Ma non chiamateli ecoterroristi
di Tonia Ferraro
Il Vesuvio brucia da giorni. Questo gigante, simbolo identitario di Napoli, con gli anni, dopo l’ultima eruzione del 1944, era diventato un’isola di biodiversità, che ospitava circa 610 specie vegetali e una consistente presenza faunistica tra mammiferi, uccelli, vertebrati e invertebrati.
Il vulcano inoltre è fortemente antropizzato: si conta che circa 600mila persone vivano alle sue pendici. A scopo preventivo sono stati evacuati abitazioni e locali.
Sono scesi in campo Vigili del Fuoco, Protezione Civile, Carabinieri Forestali, e gruppi dell’antincendio boschivo della SMA Campania (Servizio Manutenzione Anticendio).
Tanti i volontari che si stanno prestando per cercare di arginare il dilagare delle fiamme. Certo, questi eroi appassionati non hanno una specifica preparazione e solo mezzi di fortuna, ma rischiando la propria pelle se non altro costituiscono un presidio che funge da deterrente alle azioni degli incendiari.
La memoria collettiva si è risvegliata: l’odore, la caligine, il pennacchio che svetta sul Vesuvio riportano ad uno scenario da tregenda, ai tempi in cui lo sterminator eruttava.
I rombi dei velivoli antincendioche 4incessantemente sorvolanoil cielo per gettare acqua sui focolai ricordano quelli dei bombardieri della IIGuerramondiale.

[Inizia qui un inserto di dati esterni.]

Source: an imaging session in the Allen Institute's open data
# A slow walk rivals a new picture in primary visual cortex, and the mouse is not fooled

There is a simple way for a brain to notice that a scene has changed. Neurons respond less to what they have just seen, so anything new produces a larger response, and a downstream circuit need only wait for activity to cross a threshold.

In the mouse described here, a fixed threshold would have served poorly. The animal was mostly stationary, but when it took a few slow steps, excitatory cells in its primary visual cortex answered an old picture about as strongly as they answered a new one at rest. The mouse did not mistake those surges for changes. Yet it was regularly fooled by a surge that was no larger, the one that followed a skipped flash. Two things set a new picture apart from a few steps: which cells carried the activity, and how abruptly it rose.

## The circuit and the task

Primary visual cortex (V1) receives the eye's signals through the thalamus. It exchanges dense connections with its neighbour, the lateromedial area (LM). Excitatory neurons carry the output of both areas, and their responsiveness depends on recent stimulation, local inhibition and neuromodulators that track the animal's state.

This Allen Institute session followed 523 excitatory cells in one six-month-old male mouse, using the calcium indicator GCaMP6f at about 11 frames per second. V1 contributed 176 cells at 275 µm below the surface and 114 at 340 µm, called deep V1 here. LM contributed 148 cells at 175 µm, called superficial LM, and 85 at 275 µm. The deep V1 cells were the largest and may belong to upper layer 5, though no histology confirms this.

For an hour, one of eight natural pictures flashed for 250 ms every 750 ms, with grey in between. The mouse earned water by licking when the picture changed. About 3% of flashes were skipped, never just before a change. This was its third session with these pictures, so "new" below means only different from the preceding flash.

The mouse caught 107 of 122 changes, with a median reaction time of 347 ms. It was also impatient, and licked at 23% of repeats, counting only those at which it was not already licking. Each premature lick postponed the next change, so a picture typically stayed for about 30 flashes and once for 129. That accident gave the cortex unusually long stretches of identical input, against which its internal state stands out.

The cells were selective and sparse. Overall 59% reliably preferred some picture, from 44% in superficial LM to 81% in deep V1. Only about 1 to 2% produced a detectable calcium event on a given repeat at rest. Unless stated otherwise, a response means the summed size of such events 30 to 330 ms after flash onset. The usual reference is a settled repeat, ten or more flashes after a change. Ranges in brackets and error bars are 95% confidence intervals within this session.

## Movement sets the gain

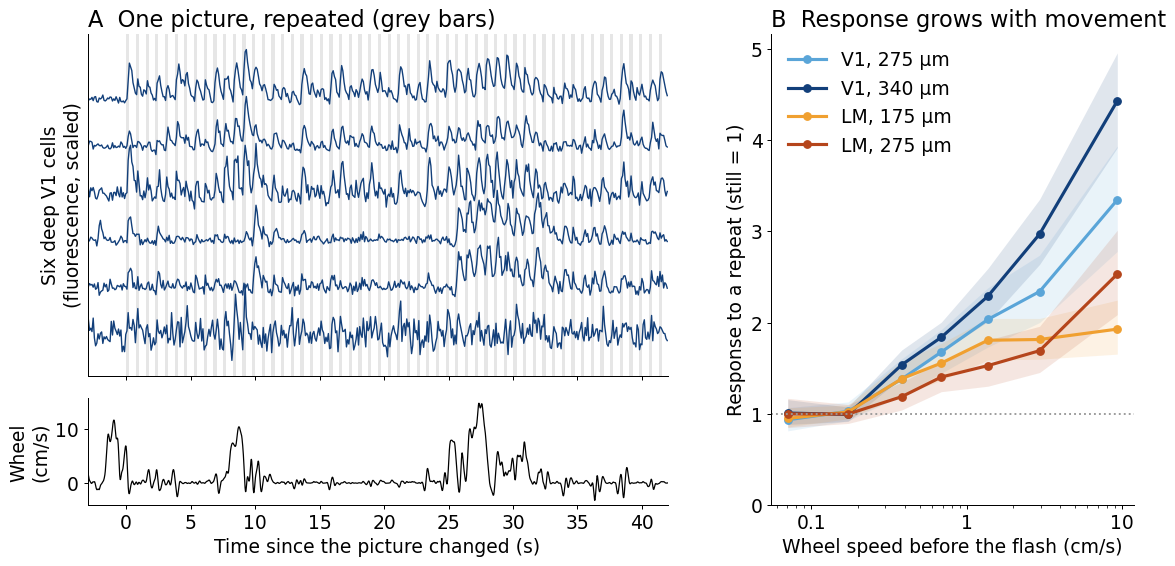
**1. Very little movement accompanies a large amplification in V1.** Before 41% of flashes the mouse was still, with its running wheel moving at less than 0.3 cm/s. Before 45% it was fidgeting, rocking the wheel at up to 2 cm/s, about half the time just after a lick. Before the remaining 14% it moved faster, usually walking forward at a few centimetres per second.

Fidgeting alone, at a median of 0.7 cm/s, raised the deep V1 response 1.9-fold. Walking raised it 3.5-fold (3.1 to 4.0). The walking gain was 2.7 in V1 at 275 µm, 2.0 in LM at the same depth and 1.9 in superficial LM. The planes also differed in how they followed speed. Deep V1 kept climbing, to 4.4-fold at about 9 cm/s, whereas superficial LM levelled off by about 1.4 cm/s.

Movement significantly enhanced 72% of deep V1 cells, 37% of the shallower V1 cells, 28% of the deeper LM cells and 17% of superficial LM cells. It suppressed only 13 cells in all. In deep V1 it acted as a multiplier, scaling activity 3.3-fold for a cell's preferred picture and 3.1-fold for the others. A selective cell answered 13% of its preferred flashes at rest and 30% during walking. Events in the deep V1 population identified the picture on 66% of held-out flashes at rest and on 95% during walking. Fluorescence, which retains weaker signals, did so on 83% and 97%.

The gain did not come from slow drift, since it appeared in 49 of the 52 runs of a single picture that contained both states. It survived removing flashes with licks, displaced gaze or large brain motion. Its exact size depends on the measure, because event detection misses small signals. In picture-specific fluorescence, which needs no threshold and cancels the shared glow of surrounding tissue, the deep V1 gain was 1.7 to 2.4.

**2. The gain follows a fast state that the pupil reports late.** Deep V1 responses were best correlated with wheel movement at the moment of the flash (rank correlation 0.56), but with pupil size one second afterwards (0.45). When the mouse was still, a wide pupil brought no benefit: responses with the widest pupils were 0.84 times those with the narrowest. In contrast, flashes followed by the strongest dilation evoked twice the response of those followed by the least. These cells seem to be most responsive as arousal is rising, before the pupil shows it.

Other work suggests a mechanism. Noradrenergic and cholinergic axons in cortex become active about one second and half a second, respectively, before the pupil widens (Reimer and colleagues, 2016). Stimulating cholinergic axons enhances responses in layer 5 but not in layer 2/3 (Yogesh and Keller, 2024). Brief neuromodulatory bursts accompanying each small movement would therefore fit both the timing and the depth seen here. That remains a guess, as no transmitter was measured. The ranking of planes was also not fixed. During a film shown after the task, when the mouse ran much faster, deep V1 (2.4-fold) fell behind the shallower V1 plane (3.4-fold), and superficial LM was not reliably amplified.

## Telling a new picture from a few steps

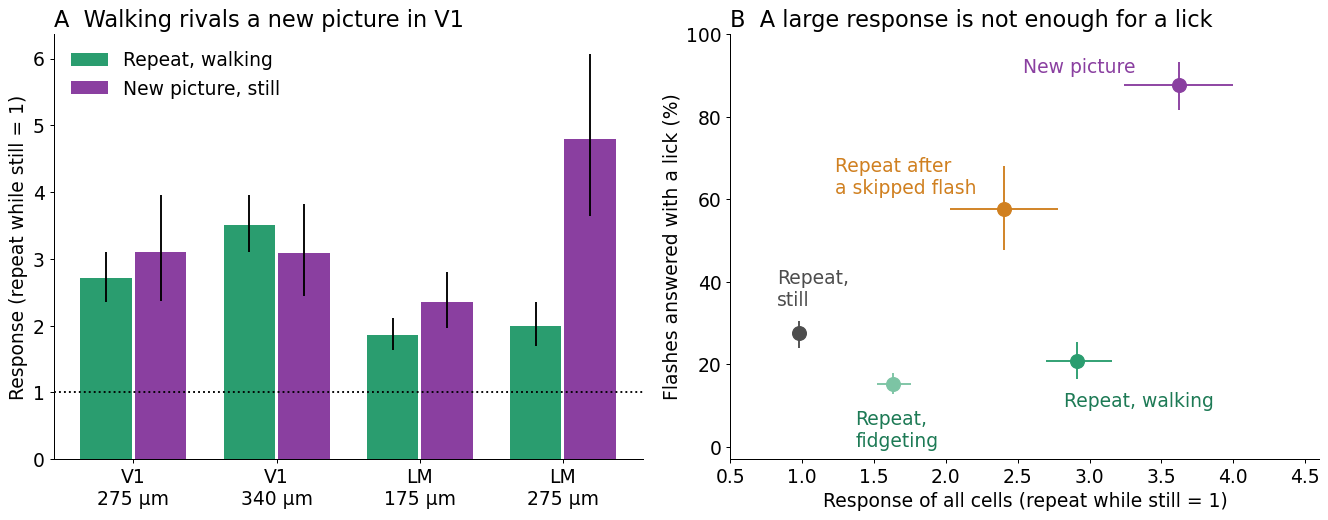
**3. In V1 the two surges are similar in size, but differ in pattern and abruptness.** With the mouse still, a new picture evoked 3.1 times the response to a settled repeat in both V1 planes. That is about what walking did. The deeper LM plane favoured change, with a factor of 4.8 against 2.0 for walking. Superficial LM was the least affected by change, at 2.4. Only 8% of its cells were individually enhanced, against 41 to 60% in the other planes.

Consider an observer handed one change seen at rest and one repeat seen while walking, who picks whichever evoked more total activity across both areas in the first 250 ms. That observer would be right 53% of the time (44 to 62%), no better than a coin. An observer who had learned from other trials how much to trust each cell would be right 84% of the time (78 to 89%), or 70% with V1 alone. Among selective deep V1 cells, a cell's enhancement by change was largely unrelated to its enhancement by walking (rank correlation −0.08).

Timing offered a second cue. The gain from movement outlasted a single flash, so a walking repeat usually followed a response that was already large. An observer who simply compared total activity with that on the preceding flash would be right 73% of the time (64 to 82%).

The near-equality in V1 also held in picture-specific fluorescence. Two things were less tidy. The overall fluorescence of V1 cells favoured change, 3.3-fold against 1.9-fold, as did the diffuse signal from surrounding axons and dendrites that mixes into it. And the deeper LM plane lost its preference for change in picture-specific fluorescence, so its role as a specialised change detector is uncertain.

Al momento tutti gli sforzi non sono stati in grado di contrastare quella che si sta rivelando una vera e propria strategia di criminali: originariamente le fiamme erano state appiccate a Ercolano e a Ottaviano, ma in modo da impegnare le forze antincendio in più punti, rendendo così poco efficaci le loro azioni.
Queste atti scellerati sono stati favoriti inoltre dalla prolungata mancanza di pioggia, dalle elevate temperature e dal vento. Pare quasi che il fuoco cammini sottoterra, si nasconda sotto la pietra lavica per poi divampare in altri punti.

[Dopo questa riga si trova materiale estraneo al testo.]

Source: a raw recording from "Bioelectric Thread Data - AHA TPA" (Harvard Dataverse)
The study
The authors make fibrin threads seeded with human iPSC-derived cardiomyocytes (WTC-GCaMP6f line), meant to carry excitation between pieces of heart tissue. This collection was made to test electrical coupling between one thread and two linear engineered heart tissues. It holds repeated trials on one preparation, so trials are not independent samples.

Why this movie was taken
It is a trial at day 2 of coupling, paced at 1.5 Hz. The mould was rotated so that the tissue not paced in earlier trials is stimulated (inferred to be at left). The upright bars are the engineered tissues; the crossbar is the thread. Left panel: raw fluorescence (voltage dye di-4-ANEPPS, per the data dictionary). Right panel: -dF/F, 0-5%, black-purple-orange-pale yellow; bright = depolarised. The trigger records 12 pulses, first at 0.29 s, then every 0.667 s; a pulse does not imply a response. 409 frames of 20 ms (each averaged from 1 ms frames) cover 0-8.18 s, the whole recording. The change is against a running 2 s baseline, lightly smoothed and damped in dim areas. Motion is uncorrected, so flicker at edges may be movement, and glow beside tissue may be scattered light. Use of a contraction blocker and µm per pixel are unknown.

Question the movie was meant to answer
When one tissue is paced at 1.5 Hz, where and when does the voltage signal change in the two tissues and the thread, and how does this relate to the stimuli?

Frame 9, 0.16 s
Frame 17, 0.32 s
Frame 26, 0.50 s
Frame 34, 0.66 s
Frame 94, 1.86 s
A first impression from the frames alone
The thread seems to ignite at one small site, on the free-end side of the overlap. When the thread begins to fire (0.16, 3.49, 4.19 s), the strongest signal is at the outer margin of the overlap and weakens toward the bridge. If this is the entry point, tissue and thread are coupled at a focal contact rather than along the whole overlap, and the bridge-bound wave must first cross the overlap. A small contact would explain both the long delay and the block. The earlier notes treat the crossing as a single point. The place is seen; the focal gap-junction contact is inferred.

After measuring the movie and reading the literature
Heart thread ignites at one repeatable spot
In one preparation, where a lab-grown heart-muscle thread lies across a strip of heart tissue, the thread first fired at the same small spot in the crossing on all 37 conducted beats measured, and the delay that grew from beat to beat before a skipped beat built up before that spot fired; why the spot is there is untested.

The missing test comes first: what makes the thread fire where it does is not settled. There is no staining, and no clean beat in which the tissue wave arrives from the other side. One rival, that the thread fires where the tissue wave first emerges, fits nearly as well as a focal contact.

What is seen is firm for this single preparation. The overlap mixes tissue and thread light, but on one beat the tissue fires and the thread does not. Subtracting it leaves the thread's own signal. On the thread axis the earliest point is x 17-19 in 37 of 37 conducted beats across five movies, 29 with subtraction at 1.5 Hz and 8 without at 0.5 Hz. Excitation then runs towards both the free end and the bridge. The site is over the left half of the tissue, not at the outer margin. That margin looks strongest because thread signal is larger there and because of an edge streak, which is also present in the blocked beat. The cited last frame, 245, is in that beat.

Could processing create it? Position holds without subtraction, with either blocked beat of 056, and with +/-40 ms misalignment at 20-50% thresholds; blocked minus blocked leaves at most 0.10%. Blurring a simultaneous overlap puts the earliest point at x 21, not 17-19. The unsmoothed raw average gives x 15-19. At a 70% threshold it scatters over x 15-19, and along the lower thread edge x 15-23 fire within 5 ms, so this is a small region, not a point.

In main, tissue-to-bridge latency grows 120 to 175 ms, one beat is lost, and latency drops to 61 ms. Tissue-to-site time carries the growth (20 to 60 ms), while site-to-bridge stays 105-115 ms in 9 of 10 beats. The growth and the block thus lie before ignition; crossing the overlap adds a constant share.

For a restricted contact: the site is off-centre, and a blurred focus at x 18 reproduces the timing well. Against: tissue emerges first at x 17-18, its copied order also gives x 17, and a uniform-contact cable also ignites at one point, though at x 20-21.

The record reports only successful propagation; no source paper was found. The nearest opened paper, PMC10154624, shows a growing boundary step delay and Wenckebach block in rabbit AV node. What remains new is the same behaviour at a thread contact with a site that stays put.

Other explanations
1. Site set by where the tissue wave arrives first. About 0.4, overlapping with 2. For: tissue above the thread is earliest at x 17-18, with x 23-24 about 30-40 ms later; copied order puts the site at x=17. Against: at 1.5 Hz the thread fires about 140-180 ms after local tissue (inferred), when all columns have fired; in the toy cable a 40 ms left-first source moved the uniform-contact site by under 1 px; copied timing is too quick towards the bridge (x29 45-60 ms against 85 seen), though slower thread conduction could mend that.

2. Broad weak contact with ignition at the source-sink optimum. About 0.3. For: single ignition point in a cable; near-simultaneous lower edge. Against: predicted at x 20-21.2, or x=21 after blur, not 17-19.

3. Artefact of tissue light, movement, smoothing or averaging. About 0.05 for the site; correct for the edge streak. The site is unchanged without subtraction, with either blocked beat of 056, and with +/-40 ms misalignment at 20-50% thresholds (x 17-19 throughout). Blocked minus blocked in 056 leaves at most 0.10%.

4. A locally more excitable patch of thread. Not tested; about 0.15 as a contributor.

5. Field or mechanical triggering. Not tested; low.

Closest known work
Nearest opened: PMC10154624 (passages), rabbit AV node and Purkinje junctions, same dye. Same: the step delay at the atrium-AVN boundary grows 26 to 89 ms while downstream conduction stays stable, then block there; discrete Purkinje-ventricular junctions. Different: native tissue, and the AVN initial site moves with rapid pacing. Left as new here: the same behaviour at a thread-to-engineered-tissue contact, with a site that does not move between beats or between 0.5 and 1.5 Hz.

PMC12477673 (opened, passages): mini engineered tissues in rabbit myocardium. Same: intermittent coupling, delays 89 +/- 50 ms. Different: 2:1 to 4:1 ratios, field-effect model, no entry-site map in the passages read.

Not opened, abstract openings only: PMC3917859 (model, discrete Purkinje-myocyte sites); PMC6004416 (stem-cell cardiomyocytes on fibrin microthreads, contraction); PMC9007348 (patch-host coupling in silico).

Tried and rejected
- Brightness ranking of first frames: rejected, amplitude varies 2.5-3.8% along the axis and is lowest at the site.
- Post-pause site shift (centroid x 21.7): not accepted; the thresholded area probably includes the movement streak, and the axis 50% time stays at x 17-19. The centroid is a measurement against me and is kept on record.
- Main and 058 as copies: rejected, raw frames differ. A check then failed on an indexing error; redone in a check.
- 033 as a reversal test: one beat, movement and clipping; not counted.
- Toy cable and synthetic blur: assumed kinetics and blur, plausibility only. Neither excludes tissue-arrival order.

Si parla di ecoterrorismo, di crimine ambientale, di piromani, ma sono solo maniaci – e anche poco intelligenti – gestiti dalla malavita. Non c’è alcuna aura romantica né sorta di giustificazioni psicologiche.

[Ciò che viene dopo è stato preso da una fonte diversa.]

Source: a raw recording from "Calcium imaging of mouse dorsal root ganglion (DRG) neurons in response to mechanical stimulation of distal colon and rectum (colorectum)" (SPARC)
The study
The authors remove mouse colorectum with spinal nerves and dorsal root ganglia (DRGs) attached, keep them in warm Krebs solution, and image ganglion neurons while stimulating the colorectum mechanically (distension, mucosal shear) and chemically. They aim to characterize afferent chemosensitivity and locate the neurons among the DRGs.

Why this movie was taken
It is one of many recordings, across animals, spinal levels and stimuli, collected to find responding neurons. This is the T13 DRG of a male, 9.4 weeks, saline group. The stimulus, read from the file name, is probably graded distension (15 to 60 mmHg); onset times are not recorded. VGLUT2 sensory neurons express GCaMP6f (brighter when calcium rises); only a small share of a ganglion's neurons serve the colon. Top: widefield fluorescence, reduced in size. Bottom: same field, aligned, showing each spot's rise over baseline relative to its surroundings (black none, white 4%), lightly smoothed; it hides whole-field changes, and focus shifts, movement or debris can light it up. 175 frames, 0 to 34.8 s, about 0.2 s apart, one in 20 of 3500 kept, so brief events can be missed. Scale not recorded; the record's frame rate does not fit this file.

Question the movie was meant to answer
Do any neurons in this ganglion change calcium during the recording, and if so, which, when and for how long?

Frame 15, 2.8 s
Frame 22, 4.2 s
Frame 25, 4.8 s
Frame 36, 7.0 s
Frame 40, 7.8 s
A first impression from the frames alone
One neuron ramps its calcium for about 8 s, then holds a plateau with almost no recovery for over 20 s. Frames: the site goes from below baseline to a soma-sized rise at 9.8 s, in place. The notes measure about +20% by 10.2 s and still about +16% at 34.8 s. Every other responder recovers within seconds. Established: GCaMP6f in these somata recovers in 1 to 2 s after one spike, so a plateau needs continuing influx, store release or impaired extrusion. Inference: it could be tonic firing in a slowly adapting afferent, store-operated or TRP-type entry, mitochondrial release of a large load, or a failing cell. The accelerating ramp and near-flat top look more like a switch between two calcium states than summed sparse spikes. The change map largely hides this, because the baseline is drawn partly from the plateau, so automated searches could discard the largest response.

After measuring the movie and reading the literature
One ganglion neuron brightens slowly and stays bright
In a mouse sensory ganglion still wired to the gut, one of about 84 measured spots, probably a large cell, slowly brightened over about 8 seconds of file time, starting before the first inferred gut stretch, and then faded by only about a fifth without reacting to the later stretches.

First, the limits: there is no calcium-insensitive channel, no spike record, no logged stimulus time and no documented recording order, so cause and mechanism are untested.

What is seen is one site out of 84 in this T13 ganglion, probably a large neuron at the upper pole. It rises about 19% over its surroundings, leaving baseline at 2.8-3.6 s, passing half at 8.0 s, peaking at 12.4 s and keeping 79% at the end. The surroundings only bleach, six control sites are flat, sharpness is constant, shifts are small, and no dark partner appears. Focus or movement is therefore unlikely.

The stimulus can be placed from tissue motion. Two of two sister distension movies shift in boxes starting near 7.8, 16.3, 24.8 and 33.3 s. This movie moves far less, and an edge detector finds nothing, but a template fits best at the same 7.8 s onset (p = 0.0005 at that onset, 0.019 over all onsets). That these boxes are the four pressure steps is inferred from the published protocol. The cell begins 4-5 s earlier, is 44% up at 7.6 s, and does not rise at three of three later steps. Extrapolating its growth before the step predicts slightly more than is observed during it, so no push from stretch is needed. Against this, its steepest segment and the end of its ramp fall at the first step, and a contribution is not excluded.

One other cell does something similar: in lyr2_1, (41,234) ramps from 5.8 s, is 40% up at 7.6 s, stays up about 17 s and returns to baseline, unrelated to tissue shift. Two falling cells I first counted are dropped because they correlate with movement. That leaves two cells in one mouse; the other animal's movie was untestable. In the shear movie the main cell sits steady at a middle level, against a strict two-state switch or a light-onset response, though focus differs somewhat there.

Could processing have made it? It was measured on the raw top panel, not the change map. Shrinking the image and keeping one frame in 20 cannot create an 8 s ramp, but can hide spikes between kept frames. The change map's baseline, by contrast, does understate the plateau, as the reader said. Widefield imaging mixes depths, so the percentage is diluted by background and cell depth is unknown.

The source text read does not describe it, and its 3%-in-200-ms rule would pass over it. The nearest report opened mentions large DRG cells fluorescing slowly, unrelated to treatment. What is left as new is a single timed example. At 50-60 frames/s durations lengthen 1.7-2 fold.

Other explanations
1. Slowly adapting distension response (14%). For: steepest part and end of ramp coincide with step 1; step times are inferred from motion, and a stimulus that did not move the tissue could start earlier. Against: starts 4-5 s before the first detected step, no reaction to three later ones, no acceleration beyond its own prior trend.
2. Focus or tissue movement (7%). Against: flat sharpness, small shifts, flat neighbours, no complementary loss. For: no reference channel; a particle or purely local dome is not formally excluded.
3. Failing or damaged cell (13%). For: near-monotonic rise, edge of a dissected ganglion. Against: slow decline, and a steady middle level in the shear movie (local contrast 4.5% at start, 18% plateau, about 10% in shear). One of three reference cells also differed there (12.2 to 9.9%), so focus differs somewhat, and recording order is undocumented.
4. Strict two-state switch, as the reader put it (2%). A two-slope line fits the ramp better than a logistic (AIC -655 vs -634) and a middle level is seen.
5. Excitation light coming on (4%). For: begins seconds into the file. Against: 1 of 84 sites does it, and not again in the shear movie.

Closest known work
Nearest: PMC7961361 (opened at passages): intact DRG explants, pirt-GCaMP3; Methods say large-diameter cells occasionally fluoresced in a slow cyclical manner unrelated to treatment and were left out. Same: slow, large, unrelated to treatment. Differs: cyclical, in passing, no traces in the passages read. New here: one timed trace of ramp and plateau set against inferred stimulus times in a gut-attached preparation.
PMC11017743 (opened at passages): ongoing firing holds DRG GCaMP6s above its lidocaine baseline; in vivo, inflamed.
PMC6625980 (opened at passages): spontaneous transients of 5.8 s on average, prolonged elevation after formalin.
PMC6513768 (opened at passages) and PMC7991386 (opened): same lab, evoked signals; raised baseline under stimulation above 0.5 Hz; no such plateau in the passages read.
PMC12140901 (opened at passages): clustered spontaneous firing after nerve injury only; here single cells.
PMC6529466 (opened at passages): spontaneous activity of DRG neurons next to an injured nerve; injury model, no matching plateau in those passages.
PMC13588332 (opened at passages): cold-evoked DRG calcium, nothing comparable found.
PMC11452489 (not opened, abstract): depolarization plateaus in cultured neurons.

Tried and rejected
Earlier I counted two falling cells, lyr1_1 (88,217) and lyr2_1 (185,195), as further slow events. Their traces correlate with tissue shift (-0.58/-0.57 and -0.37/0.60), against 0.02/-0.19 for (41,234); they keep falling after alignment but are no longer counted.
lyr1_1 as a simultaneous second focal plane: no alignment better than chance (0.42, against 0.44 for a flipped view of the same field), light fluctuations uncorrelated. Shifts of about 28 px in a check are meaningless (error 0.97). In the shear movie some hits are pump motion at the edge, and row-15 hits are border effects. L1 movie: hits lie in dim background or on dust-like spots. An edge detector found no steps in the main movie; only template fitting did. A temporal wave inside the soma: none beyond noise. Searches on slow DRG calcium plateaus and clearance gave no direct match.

Se ci fossero leggi più severe per punire questi criminali, magari, come dice l’Unione Europea, i responsabili di un danno ambientale avrebbero l’obbligo di ripristinare con i propri soldi e il proprio lavoro le condizioni precedenti all’evento criminale da essi perpetrato. Ma invece …
Per adesso non resta che esporre che esporre un drappo nero ai balconi, come chiedono i cittadini di San Vito, già assediati dai roghi tossici di Cava Sari, mai bonificata. Una discarica di scarti industriali in pieno Parco Nazionale del Vesuvio!
«Un segno di lutto per una zona di immenso valore per tutti e di cui nessuno si cura».